Throughout his career, Lemmon often appeared in films alongside actor Walter Matthau. They would go on to be one of the most beloved duos in cinema history. Among their pairings was as Felix Unger (Lemmon) and Oscar Madison (Matthau) in the 1968 film, The Odd Couple. They also starred together in The Fortune Cookie (for which Matthau won an Oscar for Best Supporting Actor), The Front Page, and Buddy Buddy. In 1971, Lemmon directed Matthau in the comedy Kotch. It was the only movie that Lemmon ever directed, and Matthau was nominated for the Best Actor Oscar for his performance. Additionally, Lemmon and Matthau had small parts in Oliver Stone's 1991 film, JFK (the only film in which they both appear, but share no screentime). In 1993, the duo teamed up again to star in Grumpy Old Men. The film was a surprise hit, earning the two actors a new generation of young fans. During the rest of the decade, they would go on to star together in Out to Sea, Grumpier Old Men and the widely-panned The Odd Couple II. The only death scene that Lemmon performed was in The China Syndrome in 1979. For this part, he was awarded Best Actor at the Cannes Film Festival. In 1982, he won another Cannes award for his performance in Missing (which also received the Palme d'Or). He is currently the only actor other than Marcello Mastroianni to have won it twice.

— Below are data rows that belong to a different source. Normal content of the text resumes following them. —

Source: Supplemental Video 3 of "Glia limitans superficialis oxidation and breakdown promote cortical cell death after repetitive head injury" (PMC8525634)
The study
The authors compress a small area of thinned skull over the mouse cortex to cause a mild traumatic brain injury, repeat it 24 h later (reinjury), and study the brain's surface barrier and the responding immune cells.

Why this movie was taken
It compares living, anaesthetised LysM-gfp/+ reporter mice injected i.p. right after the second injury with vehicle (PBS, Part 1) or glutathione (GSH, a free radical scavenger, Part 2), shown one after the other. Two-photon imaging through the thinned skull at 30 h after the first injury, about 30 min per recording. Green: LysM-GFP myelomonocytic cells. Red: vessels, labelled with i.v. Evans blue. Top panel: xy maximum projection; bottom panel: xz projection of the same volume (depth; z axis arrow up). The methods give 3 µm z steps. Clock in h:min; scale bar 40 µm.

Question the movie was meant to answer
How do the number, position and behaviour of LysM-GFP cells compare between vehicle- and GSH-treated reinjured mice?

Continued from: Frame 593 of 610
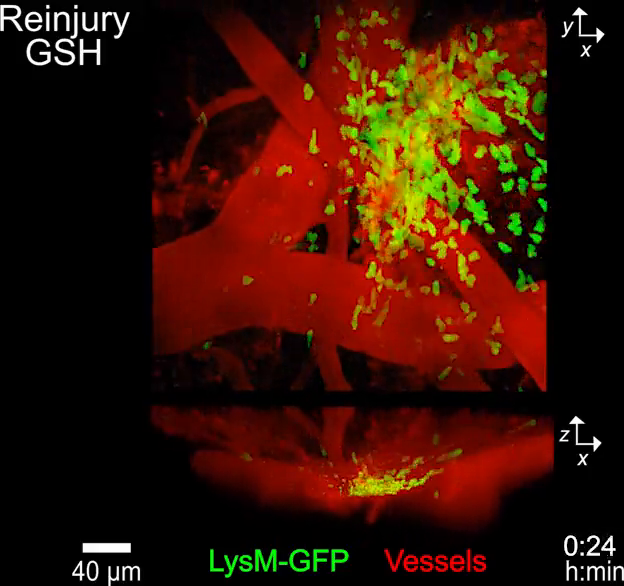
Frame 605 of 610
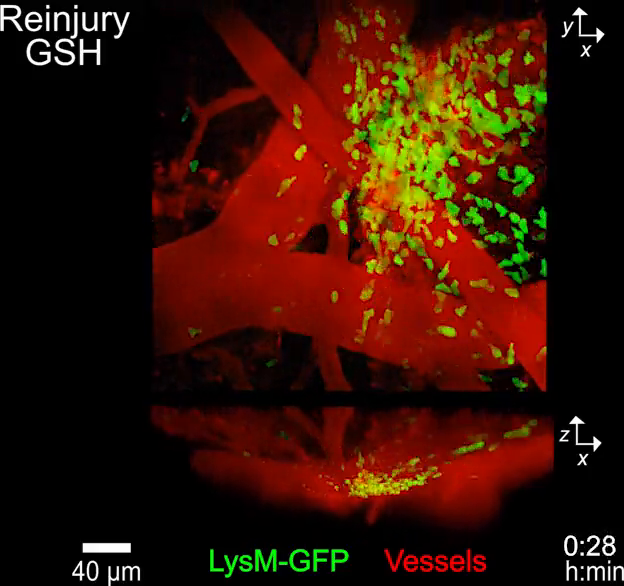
The myeloid cells stay concentrated at the core but pack less tightly by 0:28, when many appear compact and separate. Beside the core, strings of cells present at 0:26 break into new groups within 2 min, while an arc of cells roughly keeps its place, so some are probably held by a local cue as neighbours crawl past. Cells over the large vessel spread into irregular shapes at 0:26, and few such shapes remain at 0:28, consistent with protrusion and retraction.

On the opposite flank, one or two GFP cells near the thin branch change position, one reaching the edge of the Evans blue specks, but none cluster. Whatever the specks are, they do not suffice to start a swarm here.

Overall, this GSH-treated mouse still recruits and swarms, in a smaller part of its field than the vehicle mouse. Its core loosens over the last 6–8 min, much as the main vehicle swarm did, so the two differ more clearly in cell coverage than in how long packing lasts; whether GSH caused that needs more animals.

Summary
LysM-GFP cells, probably mainly neutrophils and monocytes, gather at the brain's injured surface. Neutrophils swarm into the meninges after a single compression injury [PMC11131220], and in other tissues they crawl toward dying cells and relay the call to each other, but no trigger or attractant is visible here.

In the vehicle mouse, hundreds of cells already crowd the tissue and vessel margins at 0:00. Gap cells become irregular and start packing by about 0:04–0:06, swarm tightly to 0:14–0:16 and separate by about 0:18–0:22. The branch angle is dense by 0:12, stays so, and packs tightest at 0:26, as GFP cells line that branch from about 0:18.

In the GSH mouse, cells start mainly in one patch with small outlying groups. They pack into a core by 0:06–0:08, then chains and separate cells fill the adjoining tissue by about 0:18. From 0:22 the core loosens but stays occupied at 0:28. Outward spread and new arrivals could both contribute. Evans blue haze jumps by 0:02, peaks by about 0:08 and fades, so it is weak evidence of leak; a core spot and a few specks persist.

Each recording replays, so repeats are not new events.

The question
Partly answered. Number: GFP covers about 44–50% of the vehicle field and 13–19% of the GSH field (frames 37, 217, 341, 503), so the gap narrows slightly but never closes. In the paper's other recordings, measured the same way, control-antibody reinjury covers about 54–61% and a single injury about 7–18%, so this GSH field resembles a single injury. Position: vehicle cells spread across most of the field, GSH cells around one patch. Most appear superficial in both, though the boundary between meninges and cortex is unlabelled. The depth view is drawn in perspective, so its bowl and slopes are not tissue contours. Behaviour: cells move, swarm and loosen in both, the main vehicle swarm mostly by 0:22 and the GSH core over 0:20–0:28 (79–127, 413, 605), so GSH did not abolish swarming and no clear difference in swarm lifetime is shown. These frames fit reduced recruitment with GSH, but coverage is not a cell count and cells were not tracked. One mouse and field per treatment, with different vessels and possibly different injury placement, cannot establish a drug effect.

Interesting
First, one vehicle aggregate disperses while its neighbour about 100 µm away, in a branch angle, persists and tightens. Separate cell deaths, self-limiting relay signals or adhesion near the vessel could explain this. I am confident of the contrast, but unsure why. Imaging a death dye with LysM-GFP, with and without LTB4-receptor blockade, would test it.

Second, cell-sized Evans blue specks appear beside a thin branch in the GSH mouse without GFP clustering, and persist as the haze fades (503, 605). Dye leak and damage may extend beyond the swarm, or phagocytes may have taken up dye. Confidence is low to moderate, since optical clarity also changes. A second, large tracer, a death dye and labelled macrophages would separate these.

Third, several deep vehicle cells shift toward the surface while the vessels hold still, one while also moving outward. Traffic from penetrating vessels or cortex toward the meninges is possible; perspective leaves distance, and for some cells direction, uncertain, and route is unknown. Sparse labelling, faster imaging with true depth coordinates and vessel-wall and glia limitans markers would show whether cells crawl inside, along or outside vessels.

At the 1998 Golden Globe Awards, he was nominated for "Best Actor in a Made for TV Movie" for his role in Twelve Angry Men. He lost the award to Ving Rhames. After accepting the award, Rhames asked Lemmon to come onstage and in a move that stunned the audience, gave his award to him.

Lemmon was one of the best-liked actors in Hollywood. He is remembered as making time for people, as the actor Kevin Spacey recalled in a tribute. When already regarded as a legend, he met the teenage Spacey backstage after a theater performance and spoke to him about pursuing an acting career. Spacey would later work with Lemmon in the critically acclaimed film Glengarry Glen Ross (1992), and on stage in a revival of Long Day's Journey Into Night. Lemmon's performance even inspired Gil Gunderson, a character on The Simpsons that is modeled on Lemmon's character in the film.

When Lemmon won Best Actor for Save the Tiger, many people had expected Al Pacino to win for his performance in Serpico. Many years later, however, Pacino said that he was glad that Lemmon had won, because he (Pacino) was strung out on drugs that night and wouldn't have been able to have accepted the award. Lemmon and Pacino co-starred in Glengarry Glen Ross.

Jack Lemmon died of colon cancer and metastatic cancer of the bladder[4] on June 27, 2001. He had been fighting the disease, very privately, for two years before his death.

He is interred at the Westwood Village Memorial Park Cemetery, Westwood, Los Angeles, California, where he is buried next to Walter Matthau. In typical Jack Lemmon wit, his gravestone simply reads 'Jack Lemmon — in'.